Vehicles with automated parking functions have to be precisely localized in unknown environments to ensure safety. To this end, we developed precise localization algorithms based on camera, radar, and odometer sensor data.
Vehicle localization is a prerequisite for automated and autonomous driving functions. The vehicle has to ‘know’ its environment to safely find its way around. The challenge was to use camera, radar, and odometer sensor data to enable very precise vehicle localization in an unknown environment for an automatic parking function. When the vehicle travels the same path again, the system has to be able to recognize that path, compare the changing environment to the stored map of this environment, and navigate it automatically.
GPS data is not always precise. For example, the signal may not penetrate to underground garages. However, a reliable ground truth is necessary to assess the localization system’s performance. This means engineers have to define a dependable way of accurately localizing the vehicle based on its automated driving function’s use cases.
We rose to this challenge by developing sophisticated algorithms that compare the stored map of the environment with current data. Weather conditions, other road users, and objects can change the environment and therefore impact the vehicle’s motion planning.

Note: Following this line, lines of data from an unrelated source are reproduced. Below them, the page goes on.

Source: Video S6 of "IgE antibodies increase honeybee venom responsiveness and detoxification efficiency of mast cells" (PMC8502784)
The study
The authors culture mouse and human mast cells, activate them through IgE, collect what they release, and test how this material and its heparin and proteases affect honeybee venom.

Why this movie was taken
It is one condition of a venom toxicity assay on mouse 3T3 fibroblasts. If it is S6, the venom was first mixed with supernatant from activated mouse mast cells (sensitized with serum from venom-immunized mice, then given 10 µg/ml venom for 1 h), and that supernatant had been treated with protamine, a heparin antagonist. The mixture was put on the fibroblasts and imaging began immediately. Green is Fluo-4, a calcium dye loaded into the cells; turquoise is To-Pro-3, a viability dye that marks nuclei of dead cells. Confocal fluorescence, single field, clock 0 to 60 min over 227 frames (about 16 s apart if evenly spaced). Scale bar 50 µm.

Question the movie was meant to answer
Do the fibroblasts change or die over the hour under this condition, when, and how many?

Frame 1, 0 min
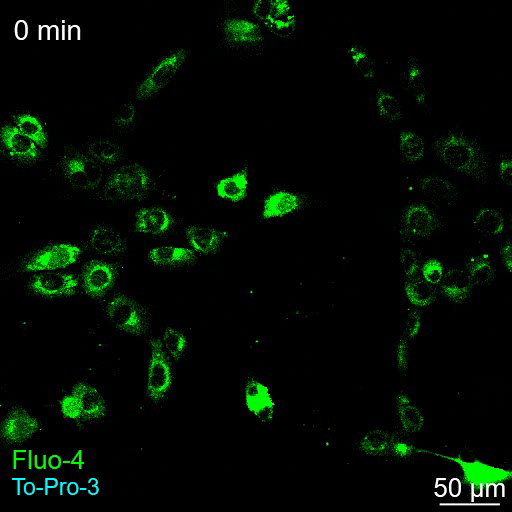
These 3T3 fibroblasts still have working membranes: none of the roughly 50 cells in view has a To-Pro-3-stained nucleus. A healthy fibroblast pumps calcium out and into its ER, keeping the cytosol near 100 nM against a millimolar bath, and its plasma membrane retains Fluo-4 while excluding To-Pro-3.

Honeybee venom attacks that barrier. Melittin inserts into the bilayer and permeabilizes it, and bee phospholipase A2 increases its lytic effect [PMC7221120], so lysis should show as a calcium rise, then Fluo-4 leakage and To-Pro-3 binding to DNA. Mast cells store active proteases bound to heparin [PMC9294451], and both may blunt this toxicity. Nothing in the frames says which of these, if either, has been blocked here; protamine would disable heparin, an inhibitor the proteases.

At present most cells are spread or elongated, with dim Fluo-4 concentrated around darker nuclei. This suggests low resting calcium, with some dye probably trapped in ER, Golgi or mitochondria. A few cells are much brighter, including two isolated ones in the central gap and one with a long, thin process. They may already have raised calcium, or may simply be thicker or more heavily loaded; Fluo-4 is not ratiometric, so one frame cannot say. Since venom is already present, this is an early time point rather than a true untreated baseline.

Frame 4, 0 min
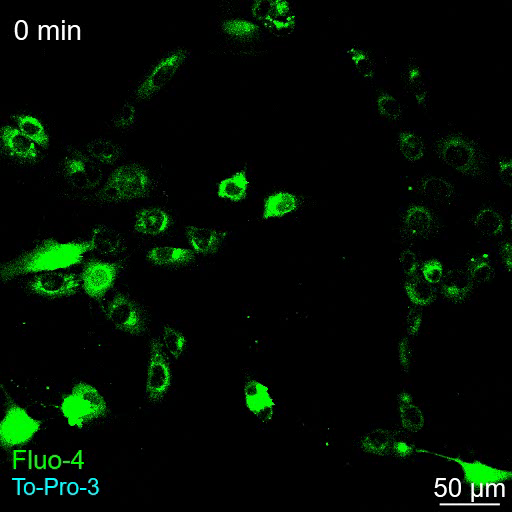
Calcium is now flooding the cytosol of a few fibroblasts while their membranes still exclude To-Pro-3. In under a minute on the clock, four cells on one side of the gap brighten sharply in Fluo-4: the corner cell, the rounded cell of the nearby pair, the elongated cell and the round cell beside it. All four start to rise within the same 16 s. The corner cell reaches nearly its full signal in that single step, while the others go on climbing to the next frame; a broad, spread cell further up the group follows with a smaller rise. Their dark nuclei fill in as well, as expected when calcium passes through nuclear pores, and the elongated cell's thin tail becomes visible, probably because calcium there has risen rather than because it has grown.

Melittin pores admitting external calcium are the likely cause, but receptor-driven ER release, for example by ATP from damaged neighbours, could look the same. The shared onset in separated cells suggests something arriving from the medium rather than a cell-to-cell wave, and the cell directly beside the elongated one stays dim, as does most of the field. Uneven venom mixing or differing cell sensitivity could explain this. Retained dye and the absence of To-Pro-3 staining indicate calcium stress, not yet death.

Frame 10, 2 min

Fusion algorithms draw on the strengths of one sensor system to compensate for the weaknesses of another. We used plausibility algorithms to identify inaccurate sensor readings and omit these data to prevent their further processing downstream. A high-performance debugging and development framework enabled us to develop and debug localization components in a targeted and isolated manner. Our engineers also defined a reference system suitable for acquiring real ground truth data and selected a laser tracker for this purpose.
A simulation can serve to compare environmental data. Overlapping yellow and red arrows indicate a perfect match of current and stored environmental data.
The outcome of these efforts is a radar-based localization framework that can be supplemented with camera, GPS, and odometer sensor data. To contain complexity, we combined different approaches to localization and tested the results with simulations. The team accelerated the development process by efficiently re-simulating the target software with Python scripting. This way, we were able to immediately render and optimize simulation results. CI/CD-based agile software development kept our options open and flexible throughout the project.